▶ _Task statement_
Every line that includes the word "added" needs to be copied from the listing.

▶ _Record set_
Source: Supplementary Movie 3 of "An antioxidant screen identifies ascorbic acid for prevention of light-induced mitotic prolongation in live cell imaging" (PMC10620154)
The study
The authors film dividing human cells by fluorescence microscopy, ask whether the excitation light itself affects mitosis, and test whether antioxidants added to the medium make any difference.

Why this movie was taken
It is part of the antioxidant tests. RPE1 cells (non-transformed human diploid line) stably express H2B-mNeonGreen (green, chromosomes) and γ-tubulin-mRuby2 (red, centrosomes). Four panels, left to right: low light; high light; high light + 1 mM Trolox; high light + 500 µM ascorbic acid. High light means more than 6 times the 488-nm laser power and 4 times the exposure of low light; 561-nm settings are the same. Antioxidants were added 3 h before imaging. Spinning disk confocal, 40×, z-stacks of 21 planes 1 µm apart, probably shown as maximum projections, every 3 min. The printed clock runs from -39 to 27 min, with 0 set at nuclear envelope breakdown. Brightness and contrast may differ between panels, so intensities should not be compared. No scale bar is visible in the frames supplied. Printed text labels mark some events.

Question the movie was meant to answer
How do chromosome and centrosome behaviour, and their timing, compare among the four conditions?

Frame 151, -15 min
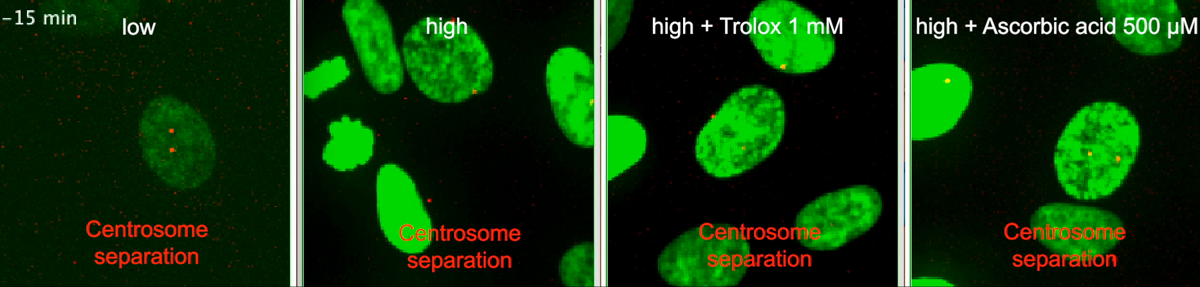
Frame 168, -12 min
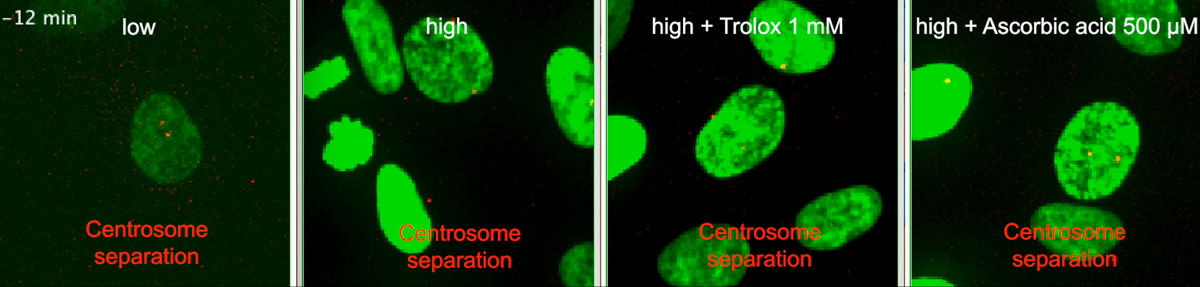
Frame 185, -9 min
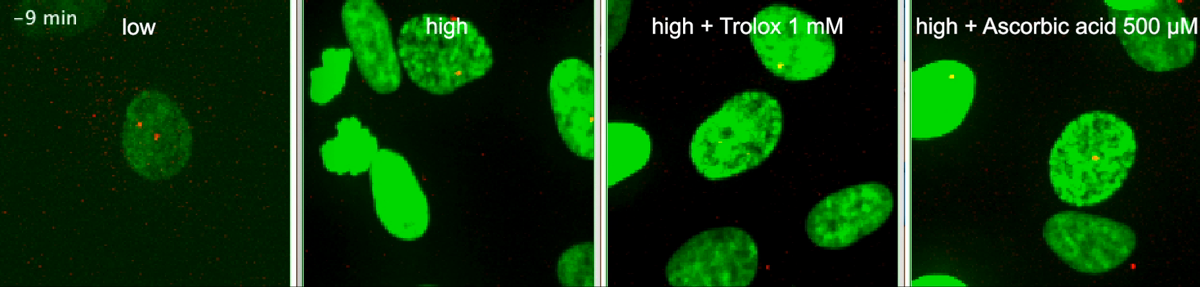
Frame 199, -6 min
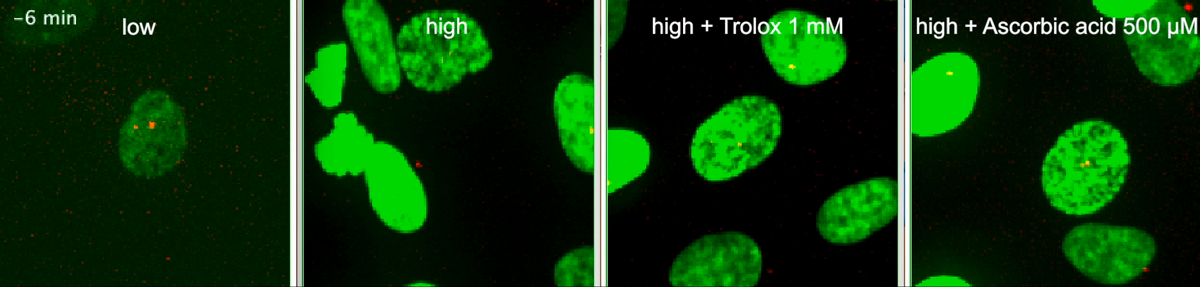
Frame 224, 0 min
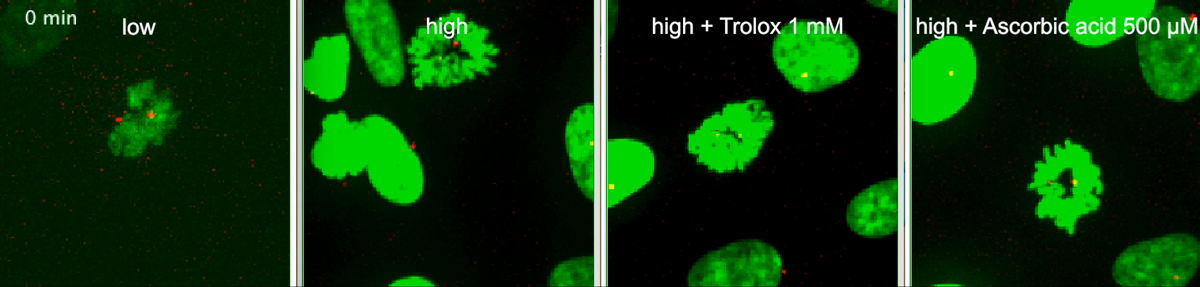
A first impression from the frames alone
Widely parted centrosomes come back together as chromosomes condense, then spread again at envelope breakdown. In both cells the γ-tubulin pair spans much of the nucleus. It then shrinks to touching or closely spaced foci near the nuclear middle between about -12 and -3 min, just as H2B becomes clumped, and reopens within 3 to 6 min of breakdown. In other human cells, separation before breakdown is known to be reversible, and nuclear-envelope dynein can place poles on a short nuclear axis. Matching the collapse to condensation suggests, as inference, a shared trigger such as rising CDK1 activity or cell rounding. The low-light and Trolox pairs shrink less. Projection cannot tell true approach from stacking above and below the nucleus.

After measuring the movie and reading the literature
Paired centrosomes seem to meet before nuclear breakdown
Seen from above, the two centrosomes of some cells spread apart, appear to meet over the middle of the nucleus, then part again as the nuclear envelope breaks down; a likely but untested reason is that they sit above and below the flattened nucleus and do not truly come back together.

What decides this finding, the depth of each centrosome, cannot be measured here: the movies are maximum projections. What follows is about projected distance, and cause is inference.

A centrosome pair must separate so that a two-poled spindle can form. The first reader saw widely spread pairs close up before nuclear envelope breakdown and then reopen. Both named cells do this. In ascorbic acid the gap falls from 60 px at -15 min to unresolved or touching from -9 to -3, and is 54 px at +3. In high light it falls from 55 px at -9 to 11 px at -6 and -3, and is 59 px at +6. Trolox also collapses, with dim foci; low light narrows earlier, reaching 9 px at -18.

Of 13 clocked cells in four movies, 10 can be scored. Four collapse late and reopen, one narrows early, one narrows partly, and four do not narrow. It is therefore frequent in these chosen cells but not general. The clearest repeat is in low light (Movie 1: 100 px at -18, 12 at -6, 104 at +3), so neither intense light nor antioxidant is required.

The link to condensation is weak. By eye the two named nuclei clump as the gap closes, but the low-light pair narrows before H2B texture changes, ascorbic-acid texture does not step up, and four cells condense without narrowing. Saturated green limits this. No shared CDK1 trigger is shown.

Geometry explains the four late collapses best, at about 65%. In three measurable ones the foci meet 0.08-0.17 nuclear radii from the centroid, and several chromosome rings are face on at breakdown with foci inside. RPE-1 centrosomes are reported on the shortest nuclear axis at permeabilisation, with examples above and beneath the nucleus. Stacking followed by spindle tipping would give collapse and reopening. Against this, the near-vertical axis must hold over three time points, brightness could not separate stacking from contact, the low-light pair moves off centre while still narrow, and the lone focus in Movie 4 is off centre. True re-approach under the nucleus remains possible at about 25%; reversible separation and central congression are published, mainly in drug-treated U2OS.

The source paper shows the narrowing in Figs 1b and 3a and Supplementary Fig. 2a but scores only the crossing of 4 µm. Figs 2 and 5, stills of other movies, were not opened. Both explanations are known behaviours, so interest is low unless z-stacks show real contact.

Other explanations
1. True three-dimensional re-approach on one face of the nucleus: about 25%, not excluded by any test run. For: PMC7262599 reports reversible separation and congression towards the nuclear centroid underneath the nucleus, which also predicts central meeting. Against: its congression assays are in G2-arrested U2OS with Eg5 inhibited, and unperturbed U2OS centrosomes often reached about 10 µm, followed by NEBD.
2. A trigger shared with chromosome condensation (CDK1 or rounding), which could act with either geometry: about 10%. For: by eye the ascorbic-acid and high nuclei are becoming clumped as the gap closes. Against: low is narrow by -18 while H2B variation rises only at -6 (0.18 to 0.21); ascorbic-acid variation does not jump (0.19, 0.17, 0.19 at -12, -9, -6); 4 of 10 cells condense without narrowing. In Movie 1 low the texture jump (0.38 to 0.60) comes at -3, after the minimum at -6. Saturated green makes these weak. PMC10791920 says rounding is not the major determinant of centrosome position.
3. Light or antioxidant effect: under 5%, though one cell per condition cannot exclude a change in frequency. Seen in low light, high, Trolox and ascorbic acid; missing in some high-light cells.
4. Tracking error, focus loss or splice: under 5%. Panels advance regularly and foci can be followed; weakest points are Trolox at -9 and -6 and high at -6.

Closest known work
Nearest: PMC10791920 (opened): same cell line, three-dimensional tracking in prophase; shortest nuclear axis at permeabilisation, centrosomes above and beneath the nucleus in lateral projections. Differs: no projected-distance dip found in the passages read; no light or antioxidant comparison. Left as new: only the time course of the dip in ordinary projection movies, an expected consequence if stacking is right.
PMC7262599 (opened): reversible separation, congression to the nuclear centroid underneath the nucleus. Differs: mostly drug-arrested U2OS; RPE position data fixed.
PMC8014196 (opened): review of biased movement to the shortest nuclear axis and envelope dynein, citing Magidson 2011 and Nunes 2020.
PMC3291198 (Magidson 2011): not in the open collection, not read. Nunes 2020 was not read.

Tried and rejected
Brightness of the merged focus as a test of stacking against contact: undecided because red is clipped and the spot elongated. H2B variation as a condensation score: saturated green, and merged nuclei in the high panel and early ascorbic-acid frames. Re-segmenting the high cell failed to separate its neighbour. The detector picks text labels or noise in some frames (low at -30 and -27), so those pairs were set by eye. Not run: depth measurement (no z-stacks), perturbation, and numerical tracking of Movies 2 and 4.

▶ _Solution to the problem_
The authors film dividing human cells by fluorescence microscopy, ask whether the excitation light itself affects mitosis, and test whether antioxidants added to the medium make any difference.
It is part of the antioxidant tests. RPE1 cells (non-transformed human diploid line) stably express H2B-mNeonGreen (green, chromosomes) and γ-tubulin-mRuby2 (red, centrosomes). Four panels, left to right: low light; high light; high light + 1 mM Trolox; high light + 500 µM ascorbic acid. High light means more than 6 times the 488-nm laser power and 4 times the exposure of low light; 561-nm settings are the same. Antioxidants were added 3 h before imaging. Spinning disk confocal, 40×, z-stacks of 21 planes 1 µm apart, probably shown as maximum projections, every 3 min. The printed clock runs from -39 to 27 min, with 0 set at nuclear envelope breakdown. Brightness and contrast may differ between panels, so intensities should not be compared. No scale bar is visible in the frames supplied. Printed text labels mark some events.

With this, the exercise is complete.